Return the following from the records below: each line, word for word, starting with the line that contains "The third wave" and going on through the line that contains "Frame 85, 25.2 s", with nothing outside that range.

[[ Information, beginning ]]

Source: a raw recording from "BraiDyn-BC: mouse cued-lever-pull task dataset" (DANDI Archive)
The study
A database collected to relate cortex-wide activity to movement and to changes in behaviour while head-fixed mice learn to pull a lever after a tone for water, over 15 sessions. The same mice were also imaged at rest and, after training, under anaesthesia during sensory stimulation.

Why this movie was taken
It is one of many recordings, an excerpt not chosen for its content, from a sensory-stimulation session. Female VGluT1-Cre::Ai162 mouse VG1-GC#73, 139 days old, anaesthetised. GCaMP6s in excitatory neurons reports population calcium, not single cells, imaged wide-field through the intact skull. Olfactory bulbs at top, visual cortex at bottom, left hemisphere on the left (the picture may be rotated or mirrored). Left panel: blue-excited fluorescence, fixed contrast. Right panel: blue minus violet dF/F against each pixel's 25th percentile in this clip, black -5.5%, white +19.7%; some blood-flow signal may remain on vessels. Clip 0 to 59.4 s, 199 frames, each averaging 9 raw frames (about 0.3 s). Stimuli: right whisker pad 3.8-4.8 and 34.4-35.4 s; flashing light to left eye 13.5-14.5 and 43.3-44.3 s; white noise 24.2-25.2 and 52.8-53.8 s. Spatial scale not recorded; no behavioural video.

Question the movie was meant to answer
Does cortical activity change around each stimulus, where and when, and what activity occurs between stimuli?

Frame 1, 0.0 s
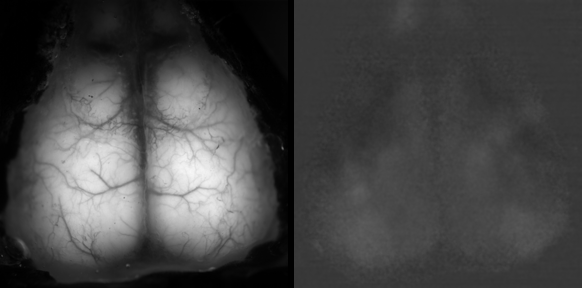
The dorsal cortex of an anaesthetised mouse is imaged through the intact skull, both hemispheres flanking the midline sinus, with the olfactory bulbs in front and visual cortex behind. Excitatory neurons carry GCaMP6s, so each patch of fluorescence pools calcium from many cell bodies, dendrites and axons; haemoglobin absorbs the light, which is why surface vessels appear dark against the tissue. Spikes and synaptic input admit calcium within milliseconds, but GCaMP6s decays over about a second, so brief volleys will look prolonged.

Whisker, visual and auditory signals reach their primary areas through the thalamus. Whisker and visual routes mostly cross, so the right-whisker stimulus should favour left barrel cortex and the left-eye flash right visual cortex, while noise should engage the auditory cortices at the lateral edges. In other work, anaesthetised cortex also generates slow, often bilateral waves that can mask or mimic such responses.

No stimulus has yet arrived. Calcium is slightly above reference, by about 2-3%, in posterolateral cortex of both hemispheres, including visual territory, and about 1% up in the left olfactory bulb, while frontolateral cortex sits near reference. That reference is each pixel's own low-activity level in this clip, not true silence. This faint, roughly symmetrical pattern is probably the tail or start of spontaneous activity; one frame cannot tell which.

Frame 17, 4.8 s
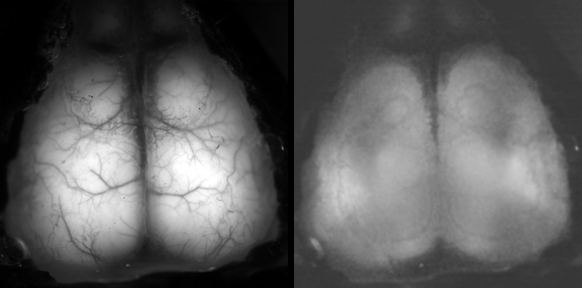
The anaesthetised cortex is alternating between widespread active and quiet states, and a new active state is already starting as the whisker stimulus arrives. Calcium falls across both hemispheres by 0.9 s, so the first frame probably caught the tail of a wave. It then rises through medial and posterior cortex from 1.2 to 2.1 s, and collapses again by 3.3 s. Such cycles probably reflect recurrent excitation that recruits neighbouring and, through the callosum, opposite-side neurons until adaptation silences them.

Paired patches in medial somatosensory-parietal cortex, probably near the hindlimb and trunk areas, begin to rise at 3.6 s, in a frame that is mostly over before the whiskers are stimulated at 3.8 s, while the rest of cortex is still falling. They strengthen at 3.9 s, and left barrel cortex is not ahead of the right. By 4.8 s nearly all dorsal cortex is active, more strongly than in the earlier wave, with peaks in lateral cortex of both hemispheres around barrel territory. Whisker input may have boosted or steered this wave, but its early medial start and its symmetry favour a spontaneous event; no crossed response stands out.

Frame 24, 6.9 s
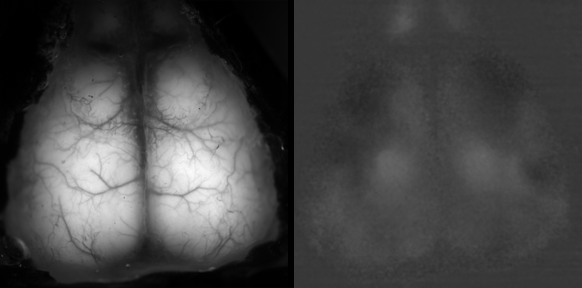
The cortex-wide wave is shutting down in a regional order. Lateral cortex, including barrel territory, holds its peak until about 5.1 s and then fades. The paired medial somatosensory-parietal patches strengthen as it does so, and are brightest at about 5.4-6.0 s. Frontolateral areas dim early; by 6.9 s most cortex is near baseline, leaving faint medial patches, with a tail reaching posterolaterally on the right.

The medial patches lit first and are going out last, so those neurons probably either sustain or renew firing while adaptation and inhibition silence their neighbours. Because GCaMP6s decays slowly, most spiking probably stopped before the last frames. Left barrel cortex does not outlast its partner, giving no support for a lasting crossed whisker response. Frontolateral signal ends below the reference level, fitting post-wave silence or incompletely corrected blood flow.

The left olfactory bulb, meanwhile, climbed slowly while the wave grew, roughly doubling its signal between 3.9 and 5.7 s, and stays up as cortex quiets, so its excitatory cells, or its blood flow, probably follow a slower rhythm.

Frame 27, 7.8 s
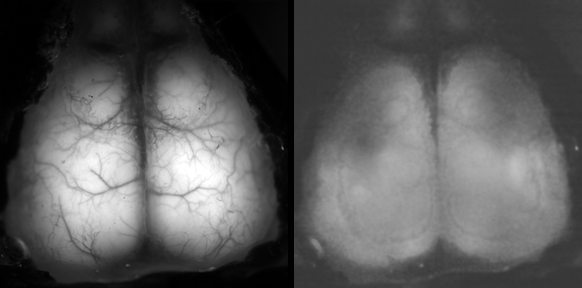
A new wave sweeps the cortex with no stimulus present, about 2-3 s after the whisker stimulus ended, so the network is probably re-igniting itself as its neurons recover from adaptation. The still-faint medial somatosensory-parietal patches brighten first, at 7.2 s, along with midline cortex and left posterior cortex, which leads the right. By 7.5 s activity covers most of both hemispheres. At 7.8 s the strongest focus has moved to right lateral cortex, around barrel territory, while frontolateral areas lag, especially on the left.

This medial-to-lateral order resembles the wave at 3.6-4.8 s, which strengthens the case that whisker input was not needed for that event. The new focus also lies on the same side as the stimulated whiskers, so it is unlikely to be a delayed crossed response. Residual excitability in the medial patches may have seeded this wave, with horizontal, callosal and thalamic connections spreading it.

The left olfactory bulb barely changes and the right brightens only slightly, so neither shows a swing to match the cortical one.

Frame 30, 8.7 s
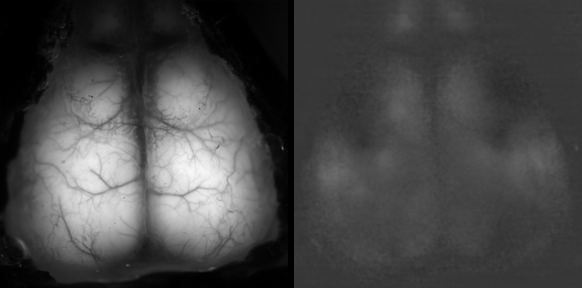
The second wave shuts down almost as fast as it arose, leaving the cortex near baseline about 1.5 s after ignition. Left lateral cortex, around or just lateral to barrel territory, joins the right-sided focus at 8.1 s, while medial and posterior cortex is already dimming. By 8.4 s calcium is falling nearly everywhere. So steep a decline, with a slow indicator, implies that most neurons stopped firing together around 7.8-8.1 s, probably through adaptation and inhibition.

What remains at 8.7 s is paired lateral patches and paired medial frontal patches, probably secondary motor cortex. Whisker sensory and frontal motor areas are strongly interconnected in other work, so they may sustain each other briefly; late recruitment would also leave a tail. The medial somatosensory-parietal patches do not dominate this time, so their going out last in the previous wave was not a fixed rule.

Frontolateral cortex again drops lowest, and the olfactory bulbs stay modestly raised through the collapse.

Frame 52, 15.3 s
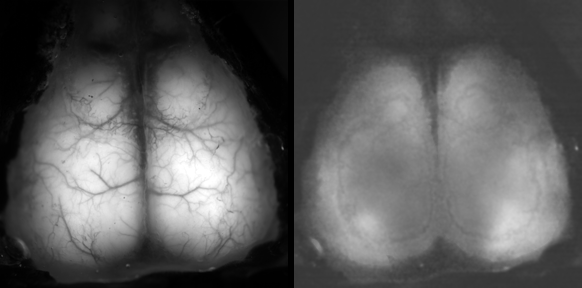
The flash to the left eye drives the clearest crossed sensory response so far. At 13.8 s, about 0.3 s after flash onset, right posterior cortex, covering visual territory, is the only region whose calcium clearly rises. By 14.1 s it is stronger there, left visual and retrosplenial cortex have joined weakly, and frontal and lateral cortex is still dimming. Retinal signals through the thalamus probably start this.

By 15.3 s nearly all cortex is active, strongest in right visual and posterolateral cortex, with a smaller left posterior focus. The visual volley probably ignited this wave; in other work flash-evoked waves start posteriorly and spread forward [PMC9722264]. A spontaneous wave coinciding with the flash remains possible.

Beforehand, calcium sank well below the 8.7 s level; silence was deepest around 10.8-12.0 s. Frontolateral cortex was not merely spared: it rose briefly on both sides at 9.3-9.6 and 10.8 s while the rest stayed quiet, so it probably fires small waves of its own. An unstimulated wave then began in the right medial somatosensory-parietal patch at 12.0 s, covered most cortex by 12.6-12.9 s, and retreated into frontolateral areas by 13.5 s, leaving the left medial patch lowest. The flash therefore met cortex just after a wave, yet still evoked a strong response. The olfactory bulbs fade slowly over these seconds, without tracking the waves.

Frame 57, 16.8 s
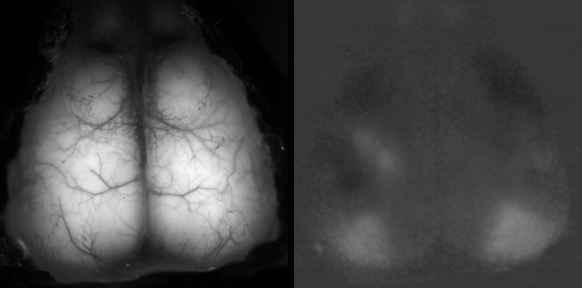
The flash-associated wave peaks and then retreats to visual territory. Calcium is highest across cortex at about 15.6 s, more than a second after the flash ended, so recurrent cortical or thalamocortical firing, rather than direct retinal drive alone, probably carries this late phase. Frontal and lateral areas then fall quickly, while the right posterolateral focus stays near its peak until 15.9 s.

Left visual cortex becomes more prominent at 15.9-16.2 s, so the crossed bias shrinks without vanishing. Callosal input, stray light to the right eye or the wave itself could each recruit it. Both visual patches outlast their neighbours to 16.8 s; prolonged firing could do this, but larger peaks also leave longer GCaMP6s tails.

An oblique strip of left somatosensory cortex emerges at 16.5 s and stands out more at 16.8 s, beside silent barrel territory and without an equal right partner. Its own calcium is still falling, only more slowly than around it, so those neurons probably stopped firing later than their neighbours rather than firing anew. Its peak was no larger than that of barrel cortex, so a long indicator tail alone does not explain it. Frontolateral cortex again sinks below reference, while the olfactory bulbs change little.

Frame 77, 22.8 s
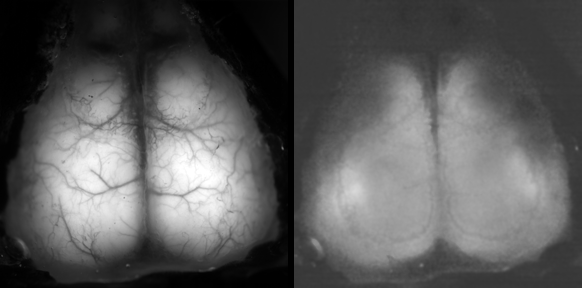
The anaesthetised cortex fires three more widespread waves, peaking near 18.0, 21.0 and 22.8 s, with no stimulus on: the flash ended at 14.5 s and the noise has not begun. This spacing of about 2-3 s fits recurrent excitation that repeatedly exhausts itself and recovers.

The first wave starts in right lateral and right frontal cortex at 17.1 s, while the left somatosensory strip is still fading; the strip re-brightens only at 17.4 s, so it probably joined this wave rather than seeding it. Parts of the strip linger at 18.9 s. By 19.8 s medial and posterior cortex has fallen well below reference, probably as synchronous silence, with frontolateral cortex spared as before 12 s.

The second wave starts in the right medial somatosensory-parietal patch at 20.1 s and barely recruits frontolateral cortex. The third starts differently, at 22.2 s, in barrel territory of both hemispheres and in frontal cortex while visual cortex is still dimming, so wave origin changes from one cycle to the next, as in rats under isoflurane [PMC7835516]. At 22.8 s paired foci flare around barrel territory, stronger on the left; with no whisker input, this shows lateralised barrel activity alone cannot identify a sensory response. The olfactory bulbs drift slowly down to reference, without following the individual waves.

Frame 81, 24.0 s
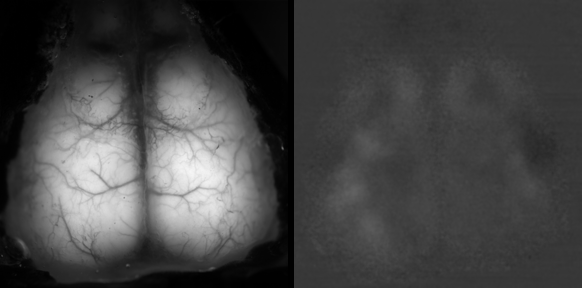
The third wave shuts down just before the noise, leaving cortex in a quiet phase as the auditory stimulus approaches. Calcium holds near its peak until about 23.1 s, then falls steeply across both hemispheres to near reference by 24.0 s, so most neurons probably stopped firing together around 23 s.

The left hemisphere quiets unevenly. Medial somatosensory-parietal cortex fades early, while three lateral foci outlast it: one in anterior somatosensory cortex, perhaps forelimb territory, one around barrel cortex, and one in lateral visual territory that stands out from 23.1 s. The right keeps only a weak lateral strip. With no stimulus on, these foci probably mark local circuits that fired longer or later, though the barrel focus was also brightest and would leave the longest GCaMP6s tail.

A patch of right lateral cortex just in front of barrel territory dips below reference, while faint frontal and frontolateral activity persists bilaterally. This low starting point should make a noise response easier to see, but a spontaneous wave is also due within 1-2 s.

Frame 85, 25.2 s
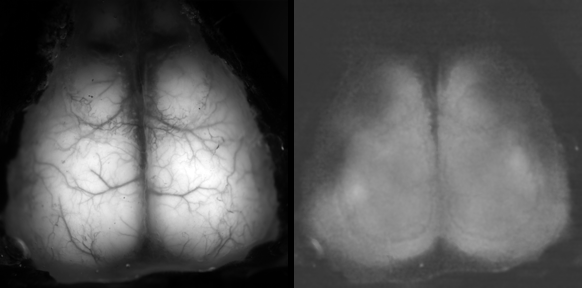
The cortex re-ignites while the noise is on, but the wave does not begin in auditory territory. Calcium first sinks a little further by 24.3 s, so the quiet phase continues just past noise onset. By 24.6 s, about 0.4 s into the noise, activity rises broadly and almost symmetrically, strongest around left barrel cortex and along a right lateral somatosensory strip. Those two sites held residual activity through the quiet phase and may have helped seed the wave, but the medial somatosensory-parietal patches, which had gone quiet, rise just as steeply.

Activity then spreads across nearly all medial, frontal and posterior cortex by 24.9 s and strengthens by 25.2 s, making the foci less distinct, while frontolateral areas lag again. The posterolateral edges, nearest auditory cortex, brighten with the wave but neither lead nor dominate; auditory cortex may lie partly out of view.

Noise could have triggered or hastened the wave through the thalamus, but its start, about 1.5 s after the last wave began to collapse, also fits the spontaneous rhythm. This trial cannot separate the two.

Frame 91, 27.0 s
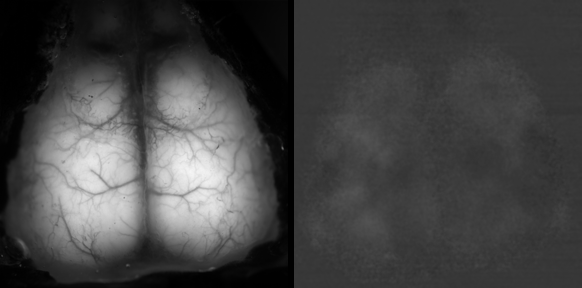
The wave that began during the noise peaks at about 25.8 s, 0.6 s after the sound stopped, then collapses to near reference by 27.0 s. Recurrent cortical or thalamocortical firing probably carried this late peak, with adaptation and inhibition then ending it.

The left barrel focus intensifies until 25.8 s, and a second focus in left lateral visual territory joins at 25.5 s, while the right somatosensory strip loses its prominence. Both posterolateral margins brighten, but only with the wave, so an auditory response still cannot be isolated. Frontolateral cortex fills in late, around 26.1-26.4 s, as medial areas already dim.

As the wave fades, left anterior somatosensory, barrel and lateral visual foci again outlast their neighbours, the same trio that persisted at 24.0 s before any noise. This recurrence suggests that local left-hemisphere circuits fire longer or later regardless of stimulus, though GCaMP6s decay after strong peaks contributes. Weak frontal activity also lingers, more on the right.

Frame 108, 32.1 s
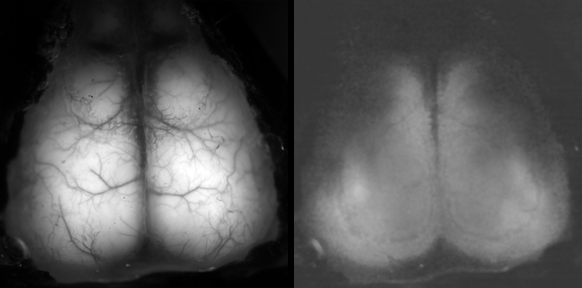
Most of the cortex stays silent for about 3 s after the noise wave, then re-ignites with no stimulus on. By 27.9 s medial and posterior calcium is well below reference, and it sinks further to 30.6 s, deepest in parietal and posterolateral cortex. Most neurons there have probably stopped firing together, though incompletely corrected blood flow may deepen the dip. Frontolateral cortex is not silent with them: it rises briefly on both sides at 27.9-28.5 s and, with left lateral cortex, again at 30.0 s, as it did around 9.6 and 10.8 s. Local frontolateral circuits probably fire small waves that fail to recruit the rest.

The new wave starts at 30.9 s in frontal and left lateral cortex, a little ahead of the right. It is widespread by 31.2 s, with its strongest focus around left barrel cortex, while visual cortex lags on both sides. By 32.1 s visual and posterolateral cortex have caught up, paired lateral foci are brightest, and frontolateral areas are already back near reference.

Posterior activation after a long silence therefore does not require light, so the early right-sided rise remains the better evidence for a visual response to the flash; here posterior recruitment comes late and is nearly symmetrical.

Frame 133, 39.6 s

[[ Information, end ]]

#### Answer section:
The third wave shuts down just before the noise, leaving cortex in a quiet phase as the auditory stimulus approaches. Calcium holds near its peak until about 23.1 s, then falls steeply across both hemispheres to near reference by 24.0 s, so most neurons probably stopped firing together around 23 s.

The left hemisphere quiets unevenly. Medial somatosensory-parietal cortex fades early, while three lateral foci outlast it: one in anterior somatosensory cortex, perhaps forelimb territory, one around barrel cortex, and one in lateral visual territory that stands out from 23.1 s. The right keeps only a weak lateral strip. With no stimulus on, these foci probably mark local circuits that fired longer or later, though the barrel focus was also brightest and would leave the longest GCaMP6s tail.

A patch of right lateral cortex just in front of barrel territory dips below reference, while faint frontal and frontolateral activity persists bilaterally. This low starting point should make a noise response easier to see, but a spontaneous wave is also due within 1-2 s.

Frame 85, 25.2 s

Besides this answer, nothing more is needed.